:: WORK INSTRUCTION ::
A copy of the listing below is needed, exact in every line and without images.

:: DATA FOR REVIEW ::

==========

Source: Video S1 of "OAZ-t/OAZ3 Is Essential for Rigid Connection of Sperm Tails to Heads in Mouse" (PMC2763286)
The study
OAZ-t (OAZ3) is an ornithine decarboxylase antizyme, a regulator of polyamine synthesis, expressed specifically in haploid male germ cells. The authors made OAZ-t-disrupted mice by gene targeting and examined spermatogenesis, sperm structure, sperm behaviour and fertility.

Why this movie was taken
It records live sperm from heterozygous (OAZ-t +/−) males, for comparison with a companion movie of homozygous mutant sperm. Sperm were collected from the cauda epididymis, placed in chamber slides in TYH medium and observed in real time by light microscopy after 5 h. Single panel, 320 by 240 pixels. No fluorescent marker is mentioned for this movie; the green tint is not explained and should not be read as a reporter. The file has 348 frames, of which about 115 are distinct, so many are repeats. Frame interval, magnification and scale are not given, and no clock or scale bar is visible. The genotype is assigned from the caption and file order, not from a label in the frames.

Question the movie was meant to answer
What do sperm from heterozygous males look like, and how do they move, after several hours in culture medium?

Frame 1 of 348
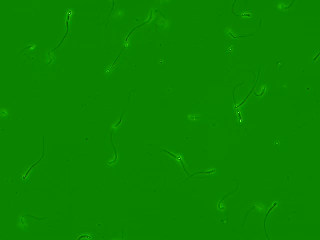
These are mature mouse sperm, cells reduced to a hooked head carrying the condensed genome, a midpiece wrapped in mitochondria, and a long principal piece. Dynein motors slide the axoneme's microtubules to bend the tail, and a coupling apparatus at the neck must hold head and tail together against that force. Bicarbonate, calcium and albumin in TYH normally promote capacitation, and in mouse sperm generally some cells shift to deep, asymmetric hyperactivated bending over the following hours.

The experiment asks whether sperm from males with one disrupted OAZ-t allele keep their structure and movement after 5 h. Antizyme restrains polyamine synthesis in haploid germ cells. Because spermatids share products through cytoplasmic bridges, even sperm inheriting the disrupted allele probably received some OAZ-t, making this a sensible control.

Many sperm here still appear intact, with a thicker, high-contrast head and front region continuing into a thin tail. Their flagella range from nearly straight to strongly curved, which fits different phases of beating, but a still cannot separate live bends from fixed shapes. Several cells cross or touch, perhaps by chance or adhesion. Others lie partly out of focus, so a missing head or tail cannot yet be read as breakage.

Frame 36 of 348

==========

:: FINISHED TASK ::
Source: Video S1 of "OAZ-t/OAZ3 Is Essential for Rigid Connection of Sperm Tails to Heads in Mouse" (PMC2763286)
The study
OAZ-t (OAZ3) is an ornithine decarboxylase antizyme, a regulator of polyamine synthesis, expressed specifically in haploid male germ cells. The authors made OAZ-t-disrupted mice by gene targeting and examined spermatogenesis, sperm structure, sperm behaviour and fertility.

Why this movie was taken
It records live sperm from heterozygous (OAZ-t +/−) males, for comparison with a companion movie of homozygous mutant sperm. Sperm were collected from the cauda epididymis, placed in chamber slides in TYH medium and observed in real time by light microscopy after 5 h. Single panel, 320 by 240 pixels. No fluorescent marker is mentioned for this movie; the green tint is not explained and should not be read as a reporter. The file has 348 frames, of which about 115 are distinct, so many are repeats. Frame interval, magnification and scale are not given, and no clock or scale bar is visible. The genotype is assigned from the caption and file order, not from a label in the frames.

Question the movie was meant to answer
What do sperm from heterozygous males look like, and how do they move, after several hours in culture medium?

Frame 1 of 348
These are mature mouse sperm, cells reduced to a hooked head carrying the condensed genome, a midpiece wrapped in mitochondria, and a long principal piece. Dynein motors slide the axoneme's microtubules to bend the tail, and a coupling apparatus at the neck must hold head and tail together against that force. Bicarbonate, calcium and albumin in TYH normally promote capacitation, and in mouse sperm generally some cells shift to deep, asymmetric hyperactivated bending over the following hours.

The experiment asks whether sperm from males with one disrupted OAZ-t allele keep their structure and movement after 5 h. Antizyme restrains polyamine synthesis in haploid germ cells. Because spermatids share products through cytoplasmic bridges, even sperm inheriting the disrupted allele probably received some OAZ-t, making this a sensible control.

Many sperm here still appear intact, with a thicker, high-contrast head and front region continuing into a thin tail. Their flagella range from nearly straight to strongly curved, which fits different phases of beating, but a still cannot separate live bends from fixed shapes. Several cells cross or touch, perhaps by chance or adhesion. Others lie partly out of focus, so a missing head or tail cannot yet be read as breakage.

Frame 36 of 348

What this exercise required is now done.